We were first introduced to Sapphire late last year, during Comdex. It was an immediate standout in a sea of “been there” and “done that,” due in part to a unique product that demonstrated originality. That card, the Sapphire Atlantis 9700 Pro Ultimate, was a standard RADEON 9700 Pro card equipped with a Zalman ZM80 heat pipe cooler designed to run silently without any sort of performance sacrifice. Of course, the card carried a price premium when it debuted. And as well it should have – it included the large cooler, a software bundle and a package of cables to enable television output and a second display, either VGA or DVI.

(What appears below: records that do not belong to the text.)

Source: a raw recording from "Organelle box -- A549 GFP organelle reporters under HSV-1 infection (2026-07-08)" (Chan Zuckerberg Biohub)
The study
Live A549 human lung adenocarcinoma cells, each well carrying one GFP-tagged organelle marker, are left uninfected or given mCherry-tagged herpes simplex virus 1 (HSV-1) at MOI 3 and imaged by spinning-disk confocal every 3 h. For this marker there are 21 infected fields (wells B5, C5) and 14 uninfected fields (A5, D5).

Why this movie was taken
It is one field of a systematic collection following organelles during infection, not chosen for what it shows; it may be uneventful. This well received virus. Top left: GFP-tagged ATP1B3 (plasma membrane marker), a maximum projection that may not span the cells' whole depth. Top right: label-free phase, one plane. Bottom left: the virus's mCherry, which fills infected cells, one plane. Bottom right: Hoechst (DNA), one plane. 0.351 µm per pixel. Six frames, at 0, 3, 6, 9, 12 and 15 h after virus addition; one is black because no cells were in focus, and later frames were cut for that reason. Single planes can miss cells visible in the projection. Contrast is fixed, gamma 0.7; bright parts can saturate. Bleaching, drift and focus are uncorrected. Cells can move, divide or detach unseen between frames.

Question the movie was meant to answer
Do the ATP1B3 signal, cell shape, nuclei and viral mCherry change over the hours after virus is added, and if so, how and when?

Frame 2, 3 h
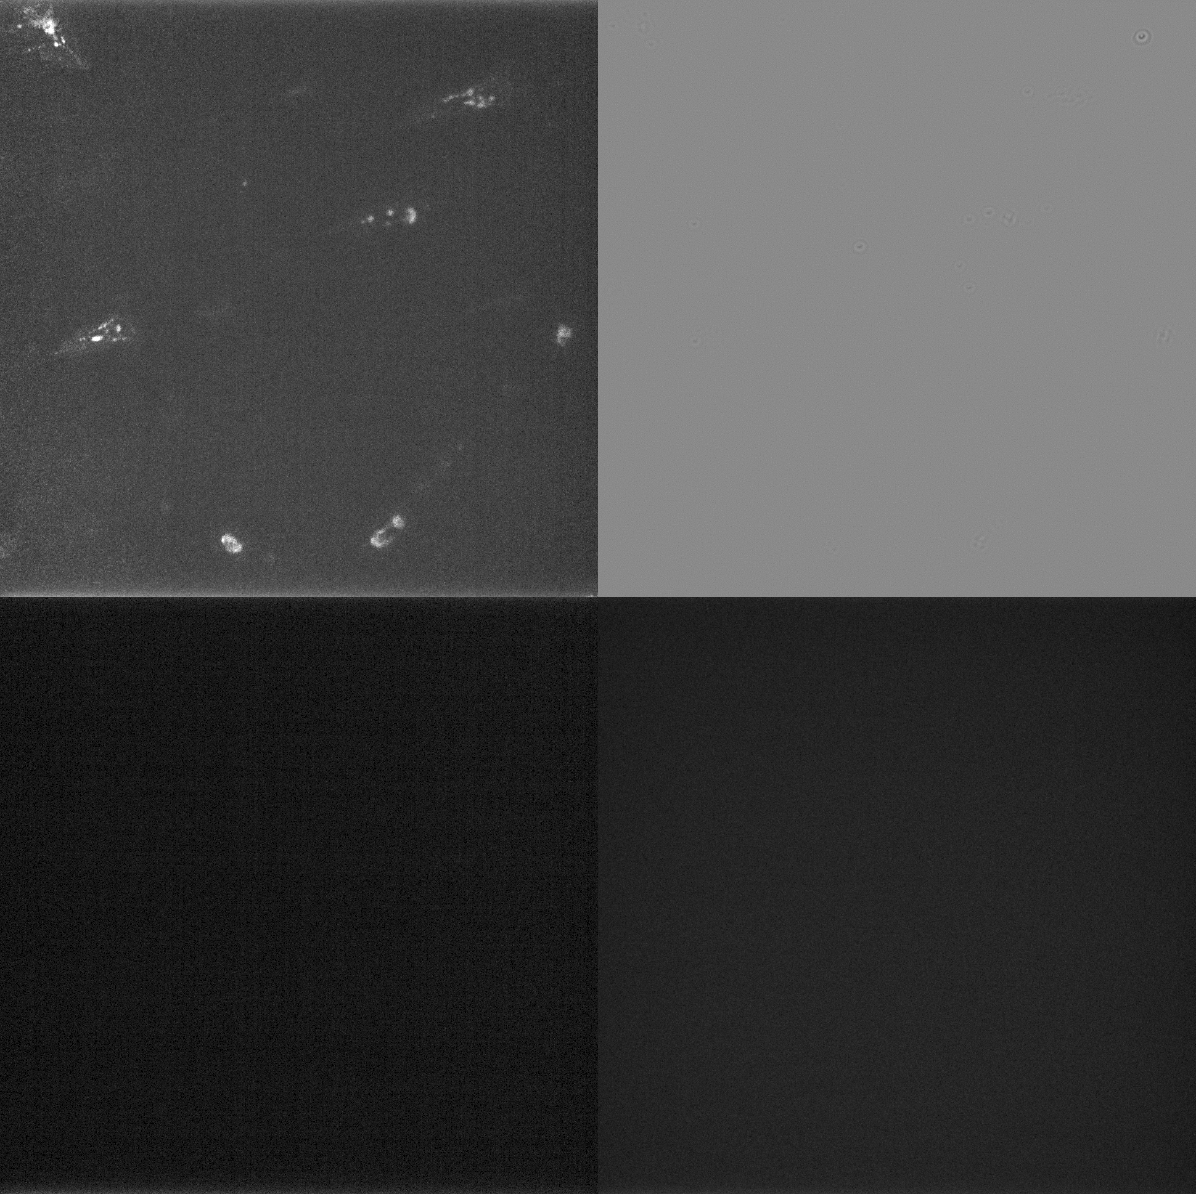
The cells are A549, a lung epithelial cancer line that grows attached and spread. Their tagged protein, ATP1B3, is the β3 subunit of the Na⁺/K⁺-ATPase, which exports sodium and imports potassium. β subunits help fold the catalytic α subunit in the ER and escort it to the surface, so the marker normally outlines the plasma membrane, with some in secretory and endocytic compartments. HSV-1 fuses with cell membranes, delivers its genome to the nucleus, and later remodels host membranes for assembly and exit. At MOI 3, about 95% of cells should receive an infectious particle if delivery is even. The experiment asks whether infection redistributes ATP1B3 as mCherry accumulates.

At 3 h, a few scattered structures carry ATP1B3 mostly in bright puncta, set in faint, tapering bodies, rather than along continuous outlines. In living cells such puncta would be endosomes, lysosomes or Golgi-derived carriers. Here phase shows small refractile specks at many of the same puncta but no cell body around them, so its plane is near these structures and intact cells should have been visible. Membrane left behind by cells is therefore possible, and the smaller compact, partly ring-like bodies could be blebs, large vesicles or fragments of rounded cells.

Hoechst shows no nuclei, although its plane could lie elsewhere. The absent mCherry cannot show that anything here is uninfected, since 3 h is also early for strong viral reporter expression. Without an earlier frame, the puncta cannot be attributed to virus.

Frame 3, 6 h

Fast-forward eight months, and the video card market has changed considerably. Mainly, NVIDIA’s GeForce FX 5900 Ultra is finally available and competing head-to-head with ATI’s flagship, the RADEON 9800 Pro. Both products are extremely complex. And as a result, there hasn’t been much in the way of innovation from third-party hardware vendors peddling high-end graphics cards. Wave after wave of reference boards pass through our labs, undifferentiated for the most part. This isn’t to say reference designs are bad. Clearly, ATI and NVIDIA both back their processors with plentiful resources, the result of which is a stable graphics platform for gaming. But at the same time, reviewing reference boards can be an arduous undertaking. After all, each card performs comparably and the only points for comparison are price, bundle, and availability.
Sapphire: Stepping Out
These days, gargantuan cases are giving way to chic small form factor systems that often sport similar feature sets and comparable performance. The obvious tradeoff is a reduction in expandability – most boast an AGP slot and a single PCI slot. The natural extension of smaller cases is a push for less noise. Shuttle’s systems can be cooled with a single fan and smaller mini-ITX boards often make due with a simple heat sink.
Recognizing that silent PCs are becoming evermore popular, Sapphire has designed another card bearing the ‘Ultimate’ moniker - this one is based on the RADEON 9800 Pro board. As with all of the other 9800 Pro products seen thus far, the Sapphire Atlantis 9800 Pro Ultimate centers on a reference board. However, it is covered with a Zalman VGA cooler from the ZM80 family.
Sapphire's 9700 Ultimate (black)
and 9800 Ultimate (red)
Bottom of the Ultimate cards
To recap, the RADEON 9800 Pro reference board is based on the ATI R350 Visual Processing Unit clocked at 380MHz. It is, of course, fully compliant with DirectX 9 and it sports a couple of features not found on its predecessor, the RADEON 9700 Pro. The first is called an F-buffer, a FIFO buffer within the chip’s core that theoretically enables fragment shader programs of unlimited length. We’ve yet to see a game that utilizes the DirectX 9 feature set, so it remains to be seen what, if any, effect the F-buffer has in real-world apps, especially since massive shader programs have a particularly adverse effect on performance. Additionally, R350 has an enhanced memory controller and Z cache said to augment stencil buffer performance. The cumulative result is a marked improvement in especially intensive situations, such as anti-aliasing at high resolutions. These features are common to all RADEON 9800 Pro cards, though. What makes the Atlantis 9800 Pro Ultimate noteworthy is its method for cooling.